Despite of the efficacy of ganglion impar block alone or pulsed radiofrequency alone for treating perineal pain, the puncture is usually conducted under the guidance of X-ray or computed tomography imaging. The efficacy of ganglion impar block combined with pulsed radiofrequency (GIB-PRF) for treating perineal pain remains unclear.

Research motivation

This study provides references to the clinical practices of real-time ultrasound-guided GIB-PRF in patients with perineal pain or coccygeal pain.

Research objectives

This study evaluated the safety and clinical efficacy of real-time ultrasound-guided GIB-PRF in treating perineal pain.

Research methods

Thirty patients with perineal pain who were treated by GIB-PRF with guided by real-time ultrasound imaging were analyzed.

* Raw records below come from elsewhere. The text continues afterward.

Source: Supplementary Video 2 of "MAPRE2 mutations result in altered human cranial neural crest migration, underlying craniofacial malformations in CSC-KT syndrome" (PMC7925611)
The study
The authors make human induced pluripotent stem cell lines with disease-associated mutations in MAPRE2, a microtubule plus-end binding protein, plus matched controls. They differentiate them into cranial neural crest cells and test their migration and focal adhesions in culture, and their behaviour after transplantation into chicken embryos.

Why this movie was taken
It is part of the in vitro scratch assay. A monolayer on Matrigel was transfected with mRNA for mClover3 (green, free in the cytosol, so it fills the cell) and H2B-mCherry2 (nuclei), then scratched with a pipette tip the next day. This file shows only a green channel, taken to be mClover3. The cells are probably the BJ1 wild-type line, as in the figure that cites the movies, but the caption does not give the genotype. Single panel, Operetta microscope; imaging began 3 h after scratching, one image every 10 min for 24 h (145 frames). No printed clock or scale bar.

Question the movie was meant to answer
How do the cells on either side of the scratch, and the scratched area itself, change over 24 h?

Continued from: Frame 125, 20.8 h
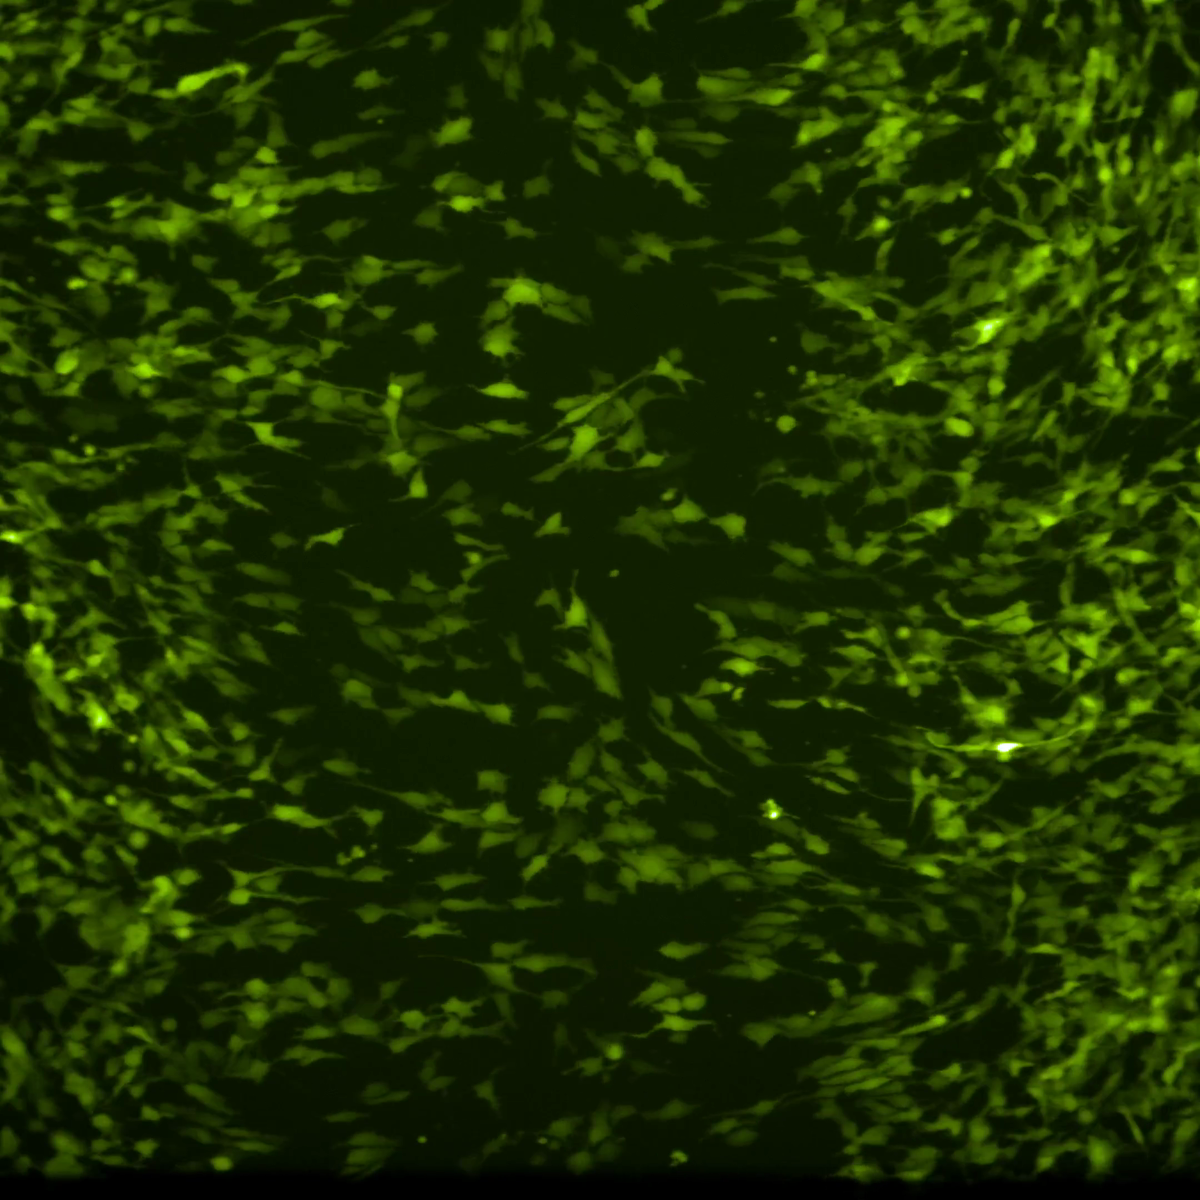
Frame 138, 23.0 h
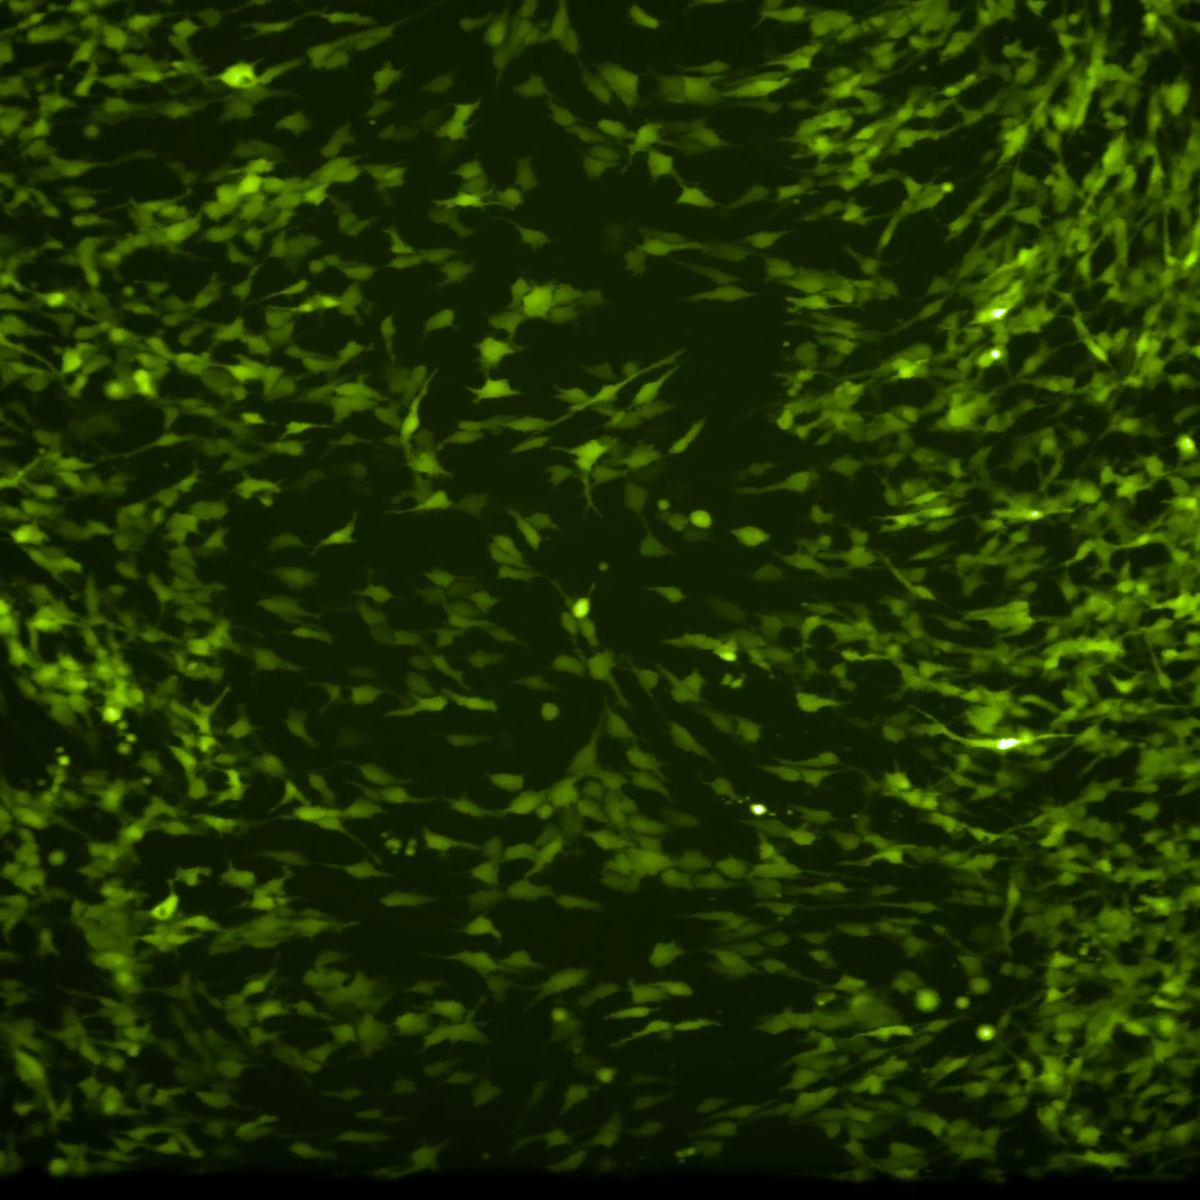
The neural crest cells still fill the gap by rearranging and dividing, with little net gain at the packed fronts. The former fan-like cluster spreads further into spindles and star-shaped cells, confirming that its compaction was reversible. The lower bridge persists, but upper and middle pockets hold no labelled cells: those that are visible occupy the wound as a loose network rather than a sheet.

Division continues on the left. A front cell rounds by 22.3 h, is a doublet at 22.7 h and gives way to spread cells by 23.0 h. Higher in the gap, another rounds by 21.3 h, stays round to 22.0 h and is two spreading daughters at 22.2 h, so this mitosis stops crawling for nearly an hour. By 23.0 h, a central spindle has contracted into a bright body still tethered by thin processes, probably retraction fibres, and two nearby cells are round; all may be entering mitosis.

Ahead of the lower right front, a lobed cell condenses into a bright body with fragments, favouring apoptosis. Small round bodies accumulate in the lower left layer, suggesting more death. One very bright body appears there at 21.1 h, shifts and is gone by 22.3 h, probably a loose, detached cell.

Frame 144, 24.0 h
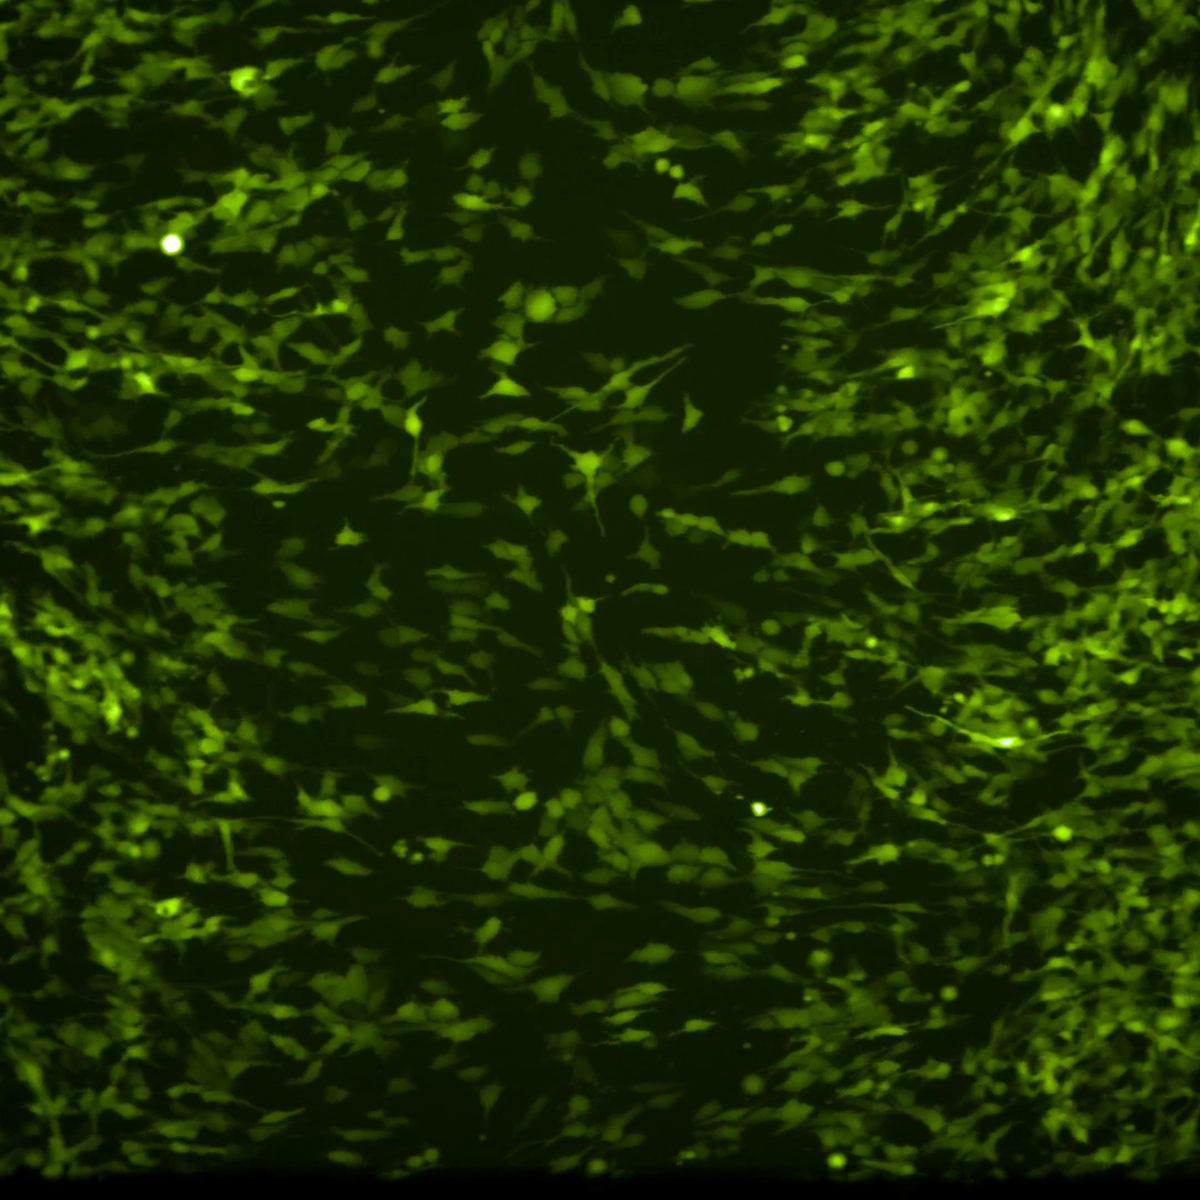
The neural crest cells end the recording still dividing and motile, with the wound populated by a loose network of labelled cells. The contracted central cell confirms the mitosis reading: it splits by about 23.3 h into two daughters that are starting to flatten by 23.5 h, so its thin tethers were probably retraction fibres, which in other cells guide the spindle and preserve a memory of interphase shape (PMC7614879). The two round neighbours also divide, one a doublet by 23.2 h and the other by 23.3 h. Their daughters flatten into a touching row across the wound by 23.5 h, so division itself can extend a chain. An upper-gap cell rounds by 23.7 h and is a doublet at 24.0 h.

Death continues: the condensed body ahead of the lower right front persists, while round bodies nearby vanish by 23.2 h, probably floating cells.

The lower bridge remains, but the pocket beside the upper right front still holds no labelled cells. Over 24 h, crawling, division and reversible contacts together produced a loose mesenchymal network. Without a matched control, this movie cannot show MAPRE2's contribution.

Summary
Human cranial neural crest cells filled the scratch as a loose mesenchymal population, combining crawling with division. Crawling probably relies on actin-driven protrusion and adhesion turnover, which this movie does not image. At 0 h the gap was nearly empty of labelled cells. Both margins soon advanced, and by 5 h many edge cells had left as separate explorers. Contacts then redirected them: some pairs parted, others stayed clustered for hours. Cells from the two sides first touched midway down the wound at about 8.9 h, and a lower chain crossed it at about 9.7 h, loosened by 11.9 h and re-formed by 16.1 h. Division was visible at the margins and in the layers from the first hour and inside the gap from about 8.6 h. Cells rounded for roughly 20–60 min, formed doublets and re-spread. Some cells fragmented, probably by apoptosis, partly offsetting this gain. Labelled cells covered about 18% of the original gap at 12 h and about 36% at 24 h. In the second 12 h the packed right front moved only about a third as far as in the first, so the later gain came mostly from cells scattering and dividing ahead of it.

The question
The movie answers this clearly for overall behaviour and only partly for mechanism. The cells at the edges loosen into leaders, streams and explorers (0.0 and 5.0 h), populate the middle (11.9 h), bridge the lower wound (17.6 h) and occupy most of the scratch as a network with pockets lacking labelled cells (24.0 h). The wound therefore fills by scattering and local division more than by two sheets meeting. The study's nuclear movie shows the same field: nuclei in the gap rise almost steadily, from about 30 at its edges to about 245 at 12 h and 440 at 24 h, while those in the whole field rise from about 700 to 1,190. Division thus roughly replaces the cells that leave the layers, though cells crossing the field's borders and fading label make these estimates rough. The transmitted-light movie of this field shows cell-like texture in parts of the unlabelled pockets, so some are probably occupied and true closure is greater. Without tracking, the exact shares of migration and division are unknown. One field of unstated genotype, without a control, says nothing about MAPRE2.

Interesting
First, the lower wound, where many edge cells pointed across the gap at 0 h, was the first to be crossed by a chain reaching the right-hand stream, although the gap was narrowest at mid-height, not there. Early alignment may favour persistent invasion, but local density or Matrigel could explain it (low to moderate confidence). Tracking edge cells across many wounds would test whether initial orientation predicts displacement.

Second, cell contacts ended in separation, following or hours of clustering (high confidence in the variety, low in its cause). In *Xenopus*, N-cadherin contacts suppress protrusion and favour the free edge (PMC2913244), while C3a co-attraction counters dispersal (PMC3272547); the two may compete here. Blocking N-cadherin or C3aR while scoring collisions would test this.

Third, a very bright cell deep in the right layer stays at almost the same place from 0 to 24 h while its neighbours rearrange, and from about 4 h it extends long thin processes, becoming strongly bipolar. It may be a differentiating or strongly anchored cell (moderate confidence that it is one cell, low in its identity). Staining for SOX10, neuronal markers and paxillin would distinguish these.

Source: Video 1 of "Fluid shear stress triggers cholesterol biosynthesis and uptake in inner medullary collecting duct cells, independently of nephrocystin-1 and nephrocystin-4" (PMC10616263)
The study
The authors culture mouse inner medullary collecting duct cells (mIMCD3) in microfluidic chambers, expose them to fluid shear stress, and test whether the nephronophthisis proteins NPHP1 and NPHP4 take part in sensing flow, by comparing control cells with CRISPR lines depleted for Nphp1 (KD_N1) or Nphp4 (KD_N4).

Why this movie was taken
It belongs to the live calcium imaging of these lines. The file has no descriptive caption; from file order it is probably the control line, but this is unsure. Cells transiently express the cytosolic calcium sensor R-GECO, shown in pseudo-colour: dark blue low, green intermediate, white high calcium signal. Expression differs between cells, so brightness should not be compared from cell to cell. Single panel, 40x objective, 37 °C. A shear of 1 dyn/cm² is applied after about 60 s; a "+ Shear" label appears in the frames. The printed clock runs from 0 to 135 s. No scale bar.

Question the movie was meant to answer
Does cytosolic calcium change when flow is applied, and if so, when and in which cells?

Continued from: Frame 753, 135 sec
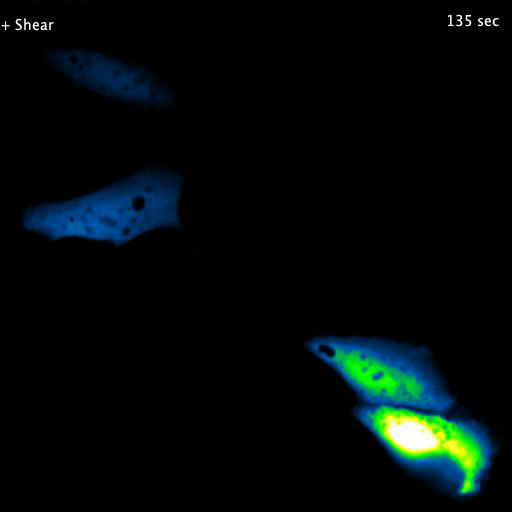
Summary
Collecting duct cells keep resting cytosolic calcium low by pumping it out or into the ER. In other renal epithelia, flow raises it through mechanosensitive entry, ATP signalling and ER release.

Here four R-GECO-expressing cells dim smoothly until 65 s without a spike, mostly by bleaching. The shear label appears at about 61 s. At 65–67 s all four step up together, but sensor-free vacuoles fill with light just as much, so this is probably an optical effect of flow. The signal then drifts down until 85 s. From 85 s light is added again, and from about 88 s a true calcium rise probably begins. It peaks at about 98 s in the larger isolated cell and 101–104 s in the dimmer cell of the apposed pair. Signal is then about twice its 83 s level and above its starting level. Most of the gain is lost by about 116 s in the larger cell and several seconds later in the dimmer partner. By 135 s all are near rest. I saw no wave, and the cells stayed attached.

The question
Largely answered: cytosolic calcium probably rises once, slowly and reversibly, starting about 27 s after shear and peaking after about 40 s. The evidence is strongest in the larger isolated cell and the dimmer partner (about 2-fold after removing the added light), good in the unsaturated margin of the brightest cell (about 1.5-fold), and weak in the dimmest cell (about 1.3-fold), whose rise is mostly haze. Bright cytoplasm gains more than thin cytoplasm or vacuoles, which added light cannot do. The cells peak and recover at different times, which a lamp change cannot do. The fall, up to 6% per second, is several times the pre-flow bleaching. Still, haze and focus change during the same seconds and blur the exact size and onset. These folds are sensor signal, not calcium concentration. A no-flow control is missing, and the line is uncertain, so nothing follows about NPHP1 or NPHP4.

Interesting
1. The step at flow onset is a trap. The study's two other recordings also jump at flow onset, in one with a large rise in cell-free background, so raw brightness after flow overstates calcium. The thin margins and process seen from 87 to 109 s probably appear because this added light lifts them above the display cutoff. Moderate confidence. Test: a calcium-insensitive co-marker, or subtraction of local background.

2. The dimmer partner rises about 2 s later than the larger isolated cell, peaks about 3–4 s later and recovers about 5 s later. Cells may differ in threshold or clearance; its touching neighbour rises earlier, so contact does not hold the pair strictly in step. Low confidence with four cells. Test: many cells, with a gap-junction blocker.

3. The delay of nearly half a minute fits a slow intermediate better than direct channel opening. In collecting duct tubules, flow-induced calcium depends on connexin 30 hemichannels that release ATP (PMC3797415), and in the distal nephron losing P2Y2 receptors roughly halves it (PMC3151261). Low confidence here, since flow may also have reached the cells late. Test: apyrase, store depletion, and tracer beads to time the arrival of flow.

Complications were recorded to observe the safety of the treatment. VAS scores at 24 h before and after the treatment, and 1, 3, and 6 mo later were performed to evaluate clinical efficacy.

Research results

Ultrasound-guided GIB-PRF was performed successfully in all patients, and no complications occurred. Compared with pretreatment VAS scores, the VAS scores significantly decreased at the four time points after the GIB-PRF. Compared with the VAS score at 24 h after the GIB-PRF, the scores were slightly lower at 1 and 3 mo and significantly lower at 6 mo after treatment. There was a tendency toward lower VAS scores at 6 mo after GIB-PRF compared with those at 1 and 3 mo.

Research conclusions

Ultrasound-guided GIB-PRF was a safe and effective way to treat perineal pain. The 6-mo short-term clinical outcomes were favorable.

Research perspectives

The findings from this study help to establish and provide the groundwork for further studies to compare outcomes of block alone or pulsed radiofrequency alone vs the combination of these two treatments and to investigate the long-term outcomes.